Adobe haciendas and ranch houses sprinkled throughout the rolling hills of North San Diego County serve as enduring reminders of the region’s Spanish-Mexican rancho heritage.
Much of our local adobe rancho history has crumbled into ruins, a trend that changed course at the turn of the 20th century, when gentleman farmers looking to escape urban life moved into the area to plant citrus groves in Escondido and develop equestrian facilities in Rancho Santa Fe. With a renewed interest in a simple life where handicraft and living close to nature was emphasized, landowners and their architects restored abandoned adobe structures and built new hacienda-style and Spanish Revival homes using bricks of native adobe mud.
The popularity of adobe ranch homes enjoyed another revival in the 1950s, though smaller in scale and in urban and suburban settings. The romance of these adobe homes is represented by the use of rough-cut beams, tile roofs, practical floorplans and commanding views.
Modern adobe construction wasn’t rare in San Diego’s North County, but it also wasn’t common — until a revival in the late 1940s. In the mid-20th century, it became so popular in the region that today the Escondido area has the highest concentration of adobe homes and structures anywhere in the country outside of New Mexico.
Given the thermal properties of thick adobe wall construction, which allows for less use of energy for cooling and heating, adobe builders were creating environmentally friendly “green” homes well before there was a call for such a thing.

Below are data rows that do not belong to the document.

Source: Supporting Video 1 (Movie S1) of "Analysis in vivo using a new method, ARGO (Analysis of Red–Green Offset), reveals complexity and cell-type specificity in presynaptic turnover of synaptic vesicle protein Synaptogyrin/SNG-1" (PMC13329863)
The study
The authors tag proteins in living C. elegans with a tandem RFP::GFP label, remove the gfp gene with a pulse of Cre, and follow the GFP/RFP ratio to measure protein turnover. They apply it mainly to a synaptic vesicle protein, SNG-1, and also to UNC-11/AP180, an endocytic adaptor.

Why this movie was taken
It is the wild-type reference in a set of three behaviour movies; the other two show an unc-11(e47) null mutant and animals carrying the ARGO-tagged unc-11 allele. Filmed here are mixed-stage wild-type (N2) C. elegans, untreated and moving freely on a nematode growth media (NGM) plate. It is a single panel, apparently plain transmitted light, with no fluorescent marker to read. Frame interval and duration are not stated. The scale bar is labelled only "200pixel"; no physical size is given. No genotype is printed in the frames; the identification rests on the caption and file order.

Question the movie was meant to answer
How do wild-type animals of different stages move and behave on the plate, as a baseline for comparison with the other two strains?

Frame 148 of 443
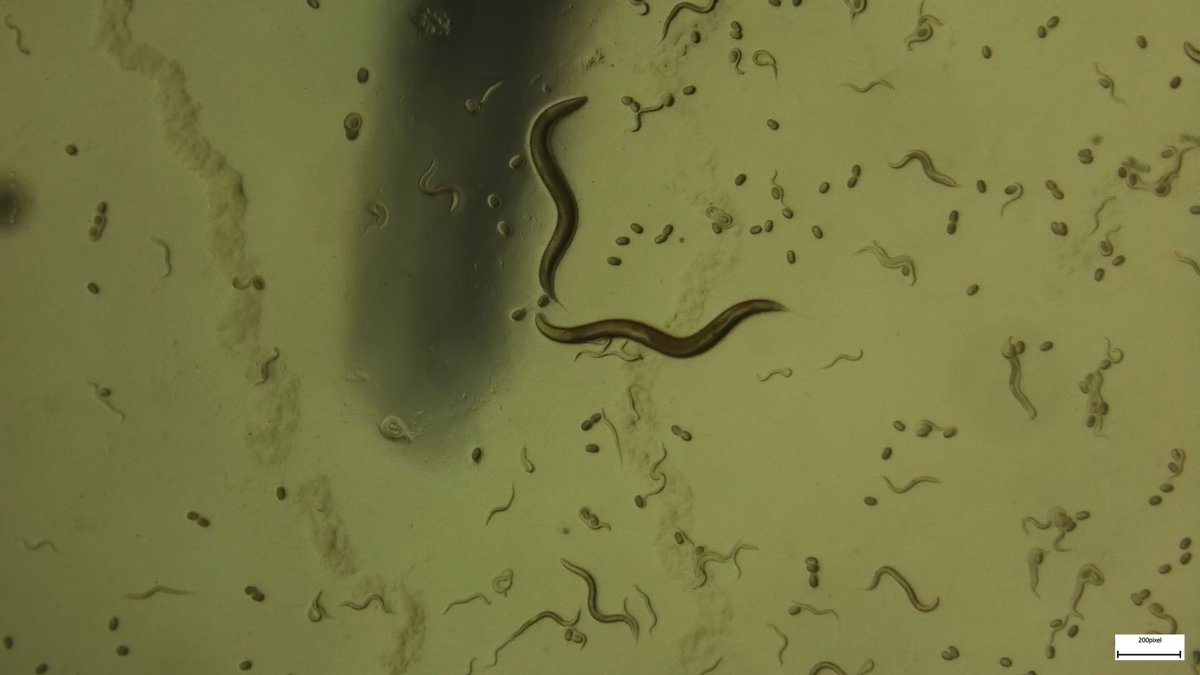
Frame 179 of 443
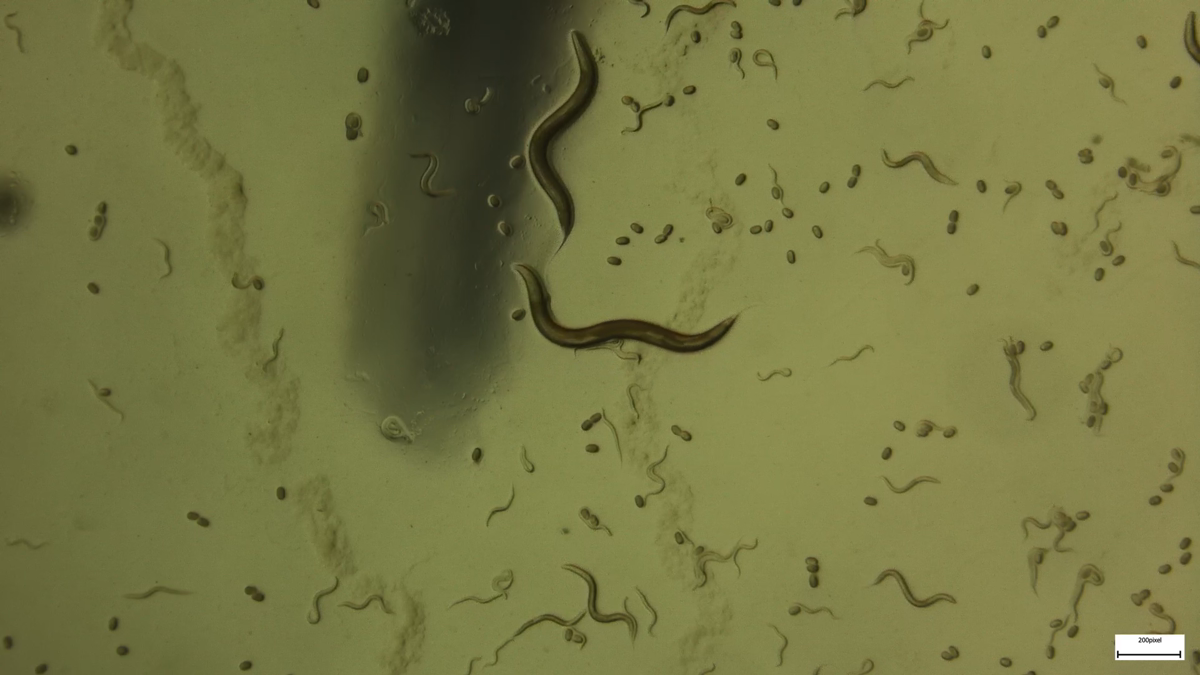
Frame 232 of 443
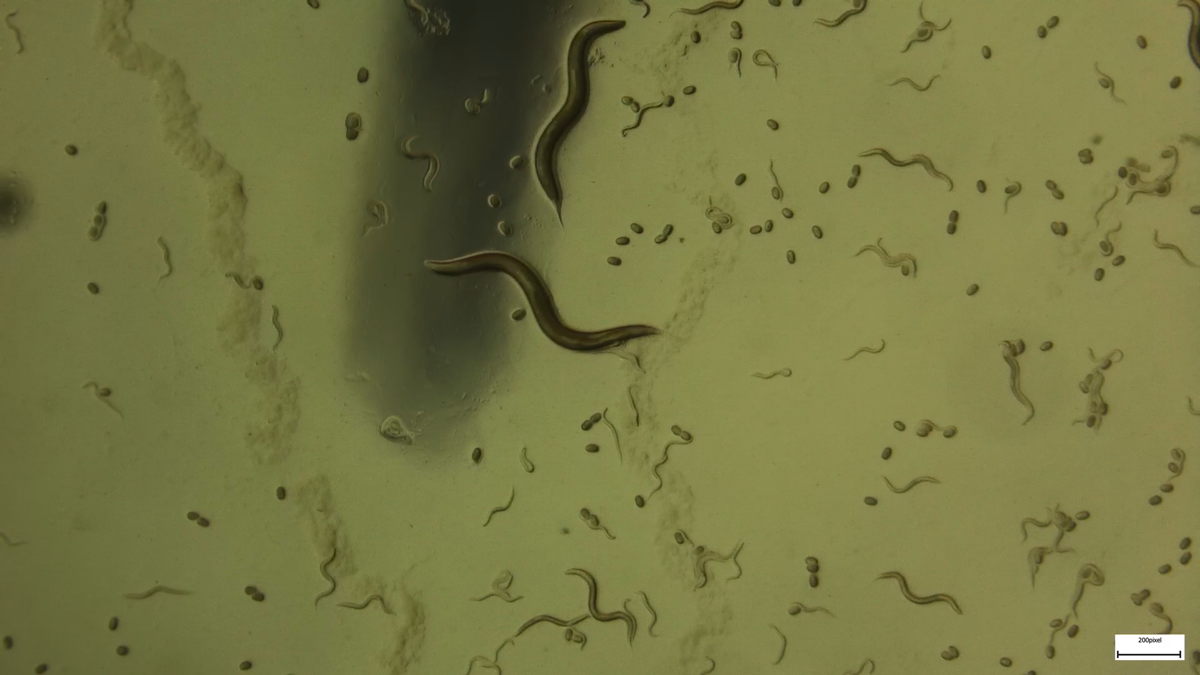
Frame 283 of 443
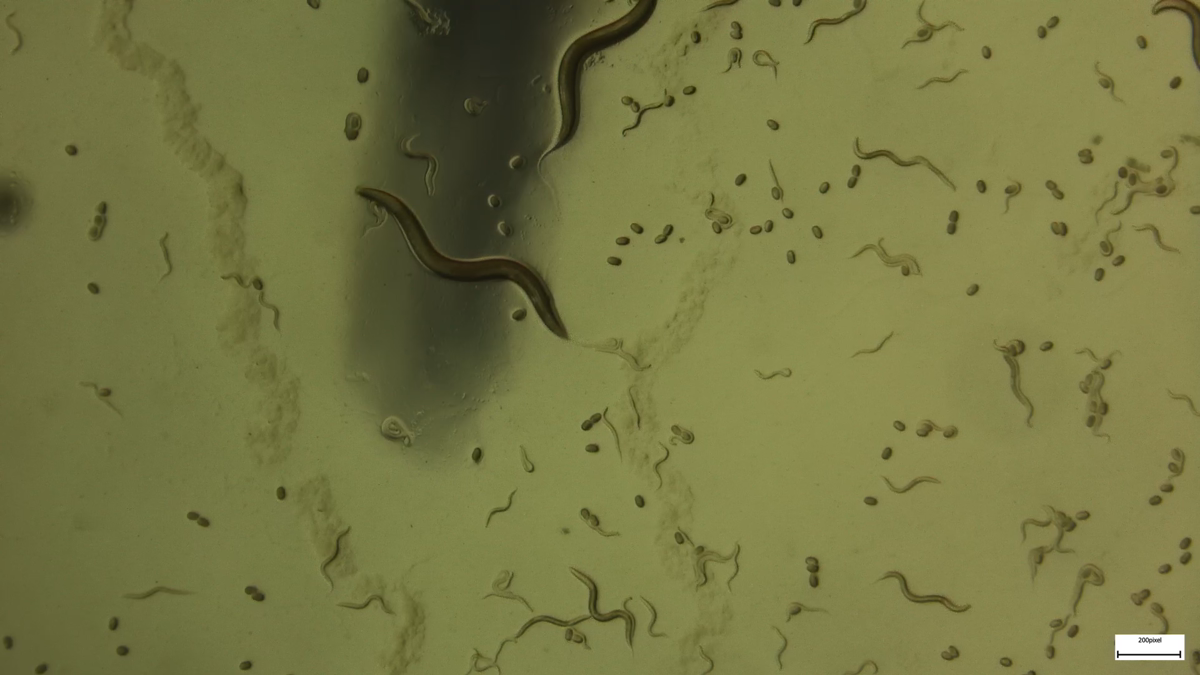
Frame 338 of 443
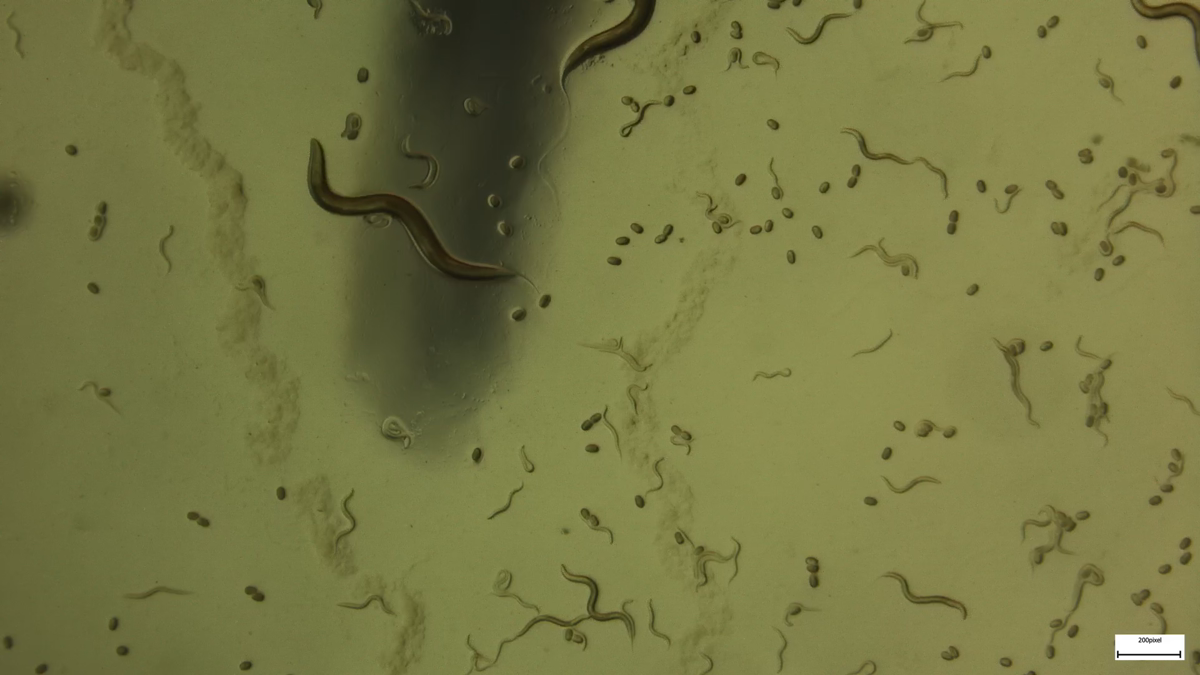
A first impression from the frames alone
The bends that change this worm's course appear to be on its ventral side. The notes say the eggs emerged on the inner side of a bend but do not use this to assign dorsal and ventral. The vulva is ventral (established), and the egg mass shows as a bump on the flank facing the side the other adult left by (392-394). The worm keeps heading broadly the same way and never rolls visibly. The long bend at the encounter (about 148-190) and the deep head swings at about 253-278 and 329-354 all go toward that same flank, while the counter-bends look shallower. The roughly 40 degree course change could therefore be a repeated ventral bias rather than a single reaction to touch. In other work, steep C. elegans turns are ventrally biased; that it applies here, without a reversal first, is inference.

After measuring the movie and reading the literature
Worm changes course by nearly missing one bend
In the one head-on encounter measured, a crawling worm veered about 40 degrees toward its belly side, mainly because one back-side bend was about a quarter of its usual size and not because it kept favouring belly-side bends; whether the contact caused this is untested.

The test that would settle cause, many collisions in worms of known vulval side, could not be run: this is one worm and one encounter.

A worm crawling on its side steers by alternating belly-side (ventral) and back-side (dorsal) bends. The first reader proposed that the right-hand adult, after meeting another, changed course by repeatedly favouring ventral bends.

The belly side can be identified. An egg mass is absent at frame 379 and present at 380, on the flank to the right of the heading; the vulva is ventral (established). No roll is visible, though none is strictly excluded. The course shifts toward that side, from 190° to about 149°. So the geometry is right.

The explanation is not. I traced the midline through all 443 frames with the adults separated and multiplied signed curvature by forward advance to get the turn per half-bend. At the neck, ventral half-bends give 59-66° throughout; complete dorsal ones give 56, 14, 65, 53 and 71°. Taken as dorsal-ventral pairs, 1 of 5 neck cycles has a large net turn, +51°; the others net -12 to +6°. After frame 199 mean anterior curvature is slightly dorsal. Ventral bends are deeper in front, but that predates contact.

The weak dorsal half-bend (frames 123-143) travels down the body, netting +40 to +49° at three further positions, and a second segmentation finds it in the mid-body and rear after the worms had parted. It forms as the nose meets and slides along the other adult, about 111-130, when speed is lowest. That net turn is enough to account for the 41° change. The long bend at 148-190 follows after the other worm has cleared.

Several measurements count against contact as the cause. Speed also falls, less far, at about 231-241, 301 and 321. One of the two tagged adults I tracked has two weak half-bends with almost no course change, though its outline was faulty for one of them. The other adults' courses range over 14-23°. I therefore give contact about even odds, and cannot separate blocking from a touch response.

The paper describes this movie only as smooth, sinusoidal movement. Figure 6 and a word search of the supplement show no locomotion measurement; Figures 1-5 and 7 concern other experiments and were not opened. The nearest paper read is on curving at acid borders (PMC4653917). Known ventral biases concern deep turns and touch escapes with backing. What is left as new is a description of one event, and forward steering by unequal bends is ordinary.

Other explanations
1. Repeated ventral bias after contact (the first reader's reading). For: course goes to the vulval side; anterior ventral peaks are deeper. Against: deeper before contact too; after the contact cycle the neck cycles net 0, +6 and -12°; mean anterior curvature after frame 199 is slightly dorsal. About 8%.
2. A relative of the touch-evoked ventral turn (backing, suppressed head movement, deep ventral bend; PMC3614513). For: slowing and weak head bend at contact. Against: no reversal in 10-frame means; the ventral bend is normal in turn. About 10%; not separable here from mechanical blocking.
3. Ordinary variation that coincided with contact. For: adult b has weak half-bends, untracked adults were not tested, other adults range 14-23°. Against: timing, and the only large net cycle of 5 at the neck. About 40% as the origin of the weak bend.
4. Following the other worm or sliding round an obstacle. For: the next bend goes to the side the other worm left by. Against: during contact the nose first went the opposite way. Not testable with 1 encounter.
5. Tracking artefact. For: the first segmentation failed at the neck at about 90-135. Against: the weak wave appears in both segmentations in the mid-body and rear after the worms parted. Under 5%.

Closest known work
Nearest: PMC4653917 (opened): worms meeting an acid border choose reversal or gradual curving by the angle of encounter. Same: course change without reversal on meeting something. Differs: chemical border; bends are not resolved singly in the passages read.
PMC5030097 (opened): deep omega and delta turns are ventrally biased; some escapes use a shallow dorsal bend. Differs: deep coils.
PMC3614513 (opened): touch gives backing, suppressed head movement, then a deep ventral turn. Differs: no reversal here.
PMC8560089 (opened): brief head-muscle inhibition shifts undulation phase. Same: one perturbed head half-cycle. Differs: passages read do not report course change.
PMC5142809 (opened): vulval activity is phased with body bends; fits the egg appearing in a vulval-side bend.
PMC6010301 (opened, no match to my words).
Left as new: only the description, in 1 event, of a single weak half-bend at a collision accounting for the course change. My searches covered titles and abstracts only.

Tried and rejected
First segmentation merged the two adults at about 90-135 and made false neck curvature; replaced by watershed-separated tracking after one attempt that gave no output. Running-course figures in a check for the right-hand wild-type and tagged animals have unwrapping errors and were discarded for a check. A post-contact ventral excess in integrated turn was looked for and not found. Deeper anterior ventral peaks were rejected as the cause because they predate contact and are offset by longer dorsal bends.

Many of the homes were built with bricks made on site, reducing the need for shipping.
In the early 1980s, the state of California made significant changes to building codes – most notably seismic restrictions – which slowed the adobe building boom. As a result, though homes have been built featuring non-structural adobe brick facades, the era of true adobe home construction came to an end.
Because adobe houses will never be built on a large scale again in California, the collection of existing homes across San Diego’s North County is a finite treasure that requires the stewardship of people willing to maintain these now irreplaceable structures.